Unfortunately, a majority of investors don't listen to conference calls that pre-announce a capital raise as being forthcoming. Additionally, a lot of funny money has become involved in Impac on both the long and short side, causing the tremendous spike in volume and volatility over the past couple of weeks. When a cash raise comes together with the sudden onset of volatility brought about by a gaggle of new speculators, you are bound to have the challenges of misinformation. 

Here is some clarity:

1. In the Q1 conference call that took place in late-April management said, "we are currently in discussions with various parties to provide between $25 million and $50 million of debt and/or equity capital."

2. They announced on Friday that they are raising $25 million in a convertible note offering at 7.5% convertible in January 2016 at a conversion price of $21.50 per share. Mandatory conversion takes place if after January 2016 the stock trades above $30.10 for 20 consecutive trading days. 

3. Why do they need this money? The company is facing skyrocketing origination volume. As a result they face increased "warehouse haircuts." A warehouse haircut is essentially the portion of the credit line advance that the originating lender is responsible for. It typically falls in the 1-2% range. Warehouse haircuts increased from $20 million in Q4 to $30 million in Q1 as origination volume increased dramatically. This is the cost of doing business as a lender. As cash flows continue to increase warehouse haircuts will take care of themselves. However, given that the company is facing growing pains of a sort at the initial onset of their new business model a cash infusion is necessary. Additionally, the cash will be used to "retain mortgage servicing rights and working capital to fund the growth of origination volumes and contingent consideration payments associated with the acquisition of CCM." 
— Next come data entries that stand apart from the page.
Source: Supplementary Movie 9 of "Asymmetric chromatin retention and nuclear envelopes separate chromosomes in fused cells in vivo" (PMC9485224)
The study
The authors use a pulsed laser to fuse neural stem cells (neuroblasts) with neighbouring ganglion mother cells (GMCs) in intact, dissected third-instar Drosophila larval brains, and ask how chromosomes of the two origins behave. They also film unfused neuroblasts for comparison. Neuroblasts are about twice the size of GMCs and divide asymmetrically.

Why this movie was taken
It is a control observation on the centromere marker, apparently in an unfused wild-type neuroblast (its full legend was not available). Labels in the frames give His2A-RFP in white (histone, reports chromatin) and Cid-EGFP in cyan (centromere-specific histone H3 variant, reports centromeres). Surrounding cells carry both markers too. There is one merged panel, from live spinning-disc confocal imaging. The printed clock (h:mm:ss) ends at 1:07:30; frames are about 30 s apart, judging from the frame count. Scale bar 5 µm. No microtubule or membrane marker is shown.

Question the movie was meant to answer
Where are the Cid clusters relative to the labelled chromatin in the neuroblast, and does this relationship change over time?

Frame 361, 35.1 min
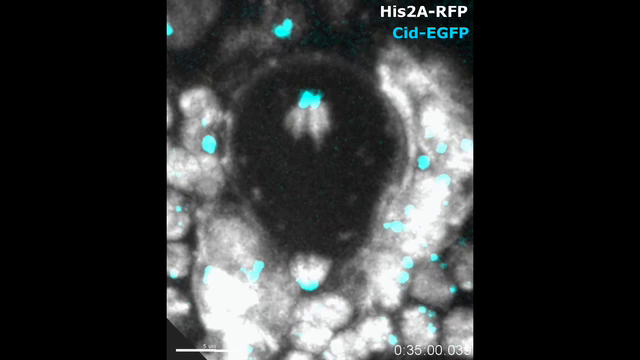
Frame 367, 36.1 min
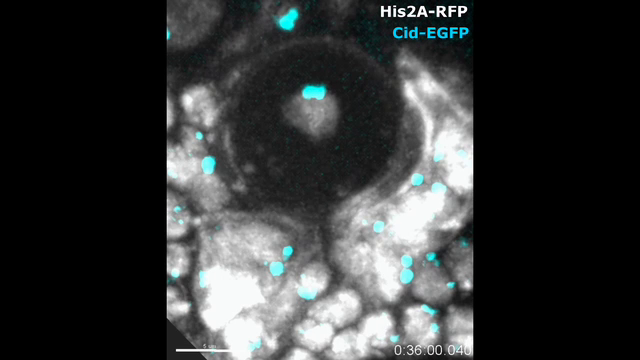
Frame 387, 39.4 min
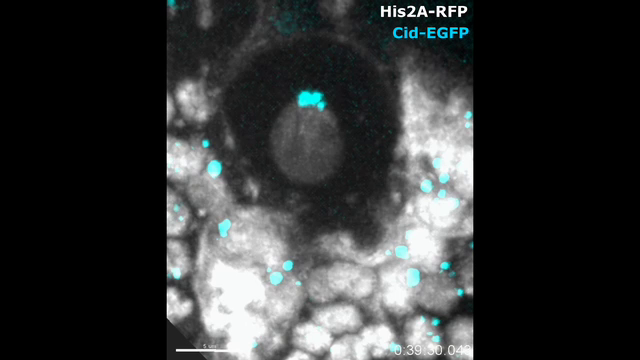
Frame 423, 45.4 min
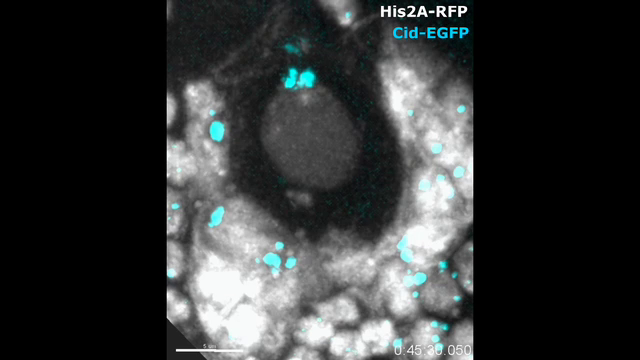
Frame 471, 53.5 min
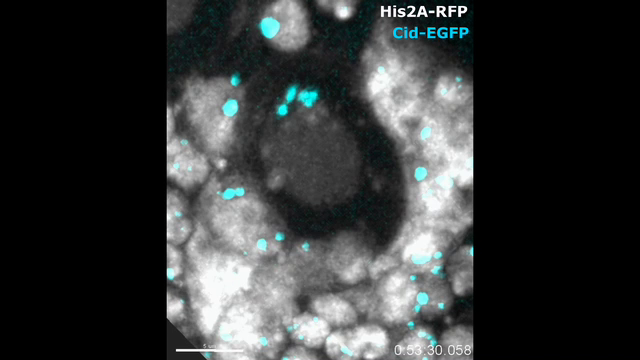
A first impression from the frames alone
The Cid cluster projects beyond visible His2A before any nucleolus-like haze appears. Seen: from 39.4 to about 52 min the Cid spots form a knob and then a small chain pointing away from the nucleus. The outermost spot at 46-52 min lies roughly 2 µm past the visible His2A tip. No diffuse Cid haze is evident beside it until about 54 min. Inference: a neighbouring nucleolus therefore may not fully explain the offset. Centromeres could be drawn out in a narrow, histone-poor nuclear protrusion by an apical microtubule tether, or the envelope could have re-formed around centromeres held close to the centrosome. Bright Cid overlay and dim His2A could exaggerate the gap.

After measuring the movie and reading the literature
Centromere cluster caps the new neuroblast nucleus
In the one fly neural stem cell filmed, the centromeres cap the tip of the new nucleus after division, and one small spot lies about half a micrometre further out than usual for roughly four minutes, but the movie cannot show whether a thin nuclear tip encloses it because the colour overlay hides the chromatin beneath.

The decisive tests could not be run: this movie is one cell without an envelope, DNA or microtubule marker, and no opened movie (0 of 4) shows Cid with histone in early G1.

When a neuroblast divides, its centromeres lead the chromatids to the pole. Here they stay there: from telophase the Cid spots cap the apical end of the new nucleus and loosen into a short chain. Does the cap stand clear of the chromatin, as if on a stalk?

Mostly not visibly. From the centre of the outermost resolved spot to the half-maximum His2A edge is 0.65-0.73 µm in anaphase and telophase, 0.65-0.88 µm in frames 372-423, and 0.57-0.78 µm in the interphase before division. Display widens the impression: inside the spots red falls to cytoplasm level or zero, so histone there is hidden.

One small spot exceeds this, at 1.16-1.31 µm in 7 of 9 time points from about 46 to 50 min. The excess, about 0.5 µm, is some two camera pixels. The "2 µm" is an overestimate; the far edge of the overlay reaches at most 1.8 µm.

Some measurements go against an ordinary cap. The spot is small, so its drawn size does not explain its distance. Signal between spots is mostly intermediate (42-60, against cytoplasm 22-29 and nucleus 62-73) but is at cytoplasm level at frame 423 and below half-maximum at 447; apical of the outer spot it is always at cytoplasm level. And anaphase is not a pure display control, since centromeres truly lead there.

The first reader was right on timing: the Cid haze does not rise above background until roughly 55-58 min, and the same measure finds it afterwards. A nucleolus is a poor account of the earlier knob. A polarised cap left from anaphase suffices for all but the one spot; a microtubule-drawn tip for that spot is untested.

The paper reports apical Cid, its loss in colcemid and cnb RNAi, and uses this movie to say Cid stays with chromatin. Its discussion and a reviewer name Rabl. It shows no early G1 and no such offset. Movies 8, 10 and 11, one cell each, repeat only the apical position and its microtubule dependence. The nearest other papers opened concern reduced clustering with lamin folds, and envelope resealing.

Lamin and Cid imaged together in the first 15 min after division would settle it.

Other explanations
1. Thin microtubule-drawn nuclear protrusion with one centromere. For: nucleus tapered towards the cluster at 42-50 min; the outer spot exceeds baseline in 7 of 9 time points; published apical position needs microtubules. Against: excess of about two camera pixels, one spot, one cell; no marker. About 15%. Untested, not refuted.
2. Nucleolus hides histone. For: a histone-poor Cid haze appears from about 55-58 min. Against: absent on the same measure in the claimed window, and material just basal of the cluster is at nuclear level (60-86). About 4% here; the first reader's doubt is supported.
3. Envelope re-formed with centromeres outside it. For: none direct. Against: signal between the spots mostly above cytoplasm; the paper's statement that Cid stays with chromatin. About 3%.
4. Foreign spot or depth overlay. Imaris was used; slice or projection is not stated. The outer spot moves with the cluster, by eye only. About 3%, and depth may distort the distance under any reading.

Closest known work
PMC9485224 (source, opened): nearest. Same cells, same apical microtubule-dependent Cid cluster, Rabl discussed. What is left as new is only the early-G1 distance of one spot in one cell, unexplained.
PMC13286369 (passages opened): cites the source for apical Cid clustering in wild type; asp or Sas4 loss reduces clustering and gives lamin invaginations. Differs: fixed late G2/prophase, inward folds, no apical spike in the passages read.
PMC8491657 (passages opened): neuroblast envelope reseals about 200 s after anaphase onset and nuclear size stabilises at about 480 s. Differs: passages read do not treat centromeres.
PMC3448598, PMC4852514 (abstracts only): centromere-nucleolus links, relevant to the later haze.
PMC11586520 (abstract only): lamina distortion where asters form in emerin-mutant germline stem cells; precedent for rival 1.

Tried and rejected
Reading His2A under the Cid spots: impossible, red is clipped. First profile crop missed the top of the cluster; redone in checks. The half-maximum distance becomes threshold-dependent at frame 453, where dim inter-spot signal joins the nucleus, so the drop after frame 450 is not claimed as a snap-back. Jupiter intensity around Cid in Movie 8 failed: the window caught text and another cell; numbers discarded, images only cited. Nucleolus as cause in this window: not supported. One previous-interphase time point (frame 160) failed segmentation in a check.

With the growth of CashCall into a total of some 40 states from 11 in Q1, advertising expenses will rise dramatically. Initially, the capital outlay to secure advertising in all of those new states will be substantial until those states begin producing mortgage origination revenue to offset the advertising costs. As the additional states begin producing revenue, the overall efficiency of their advertising model increases because of the volume discount they receive by increasing advertising basically nationwide.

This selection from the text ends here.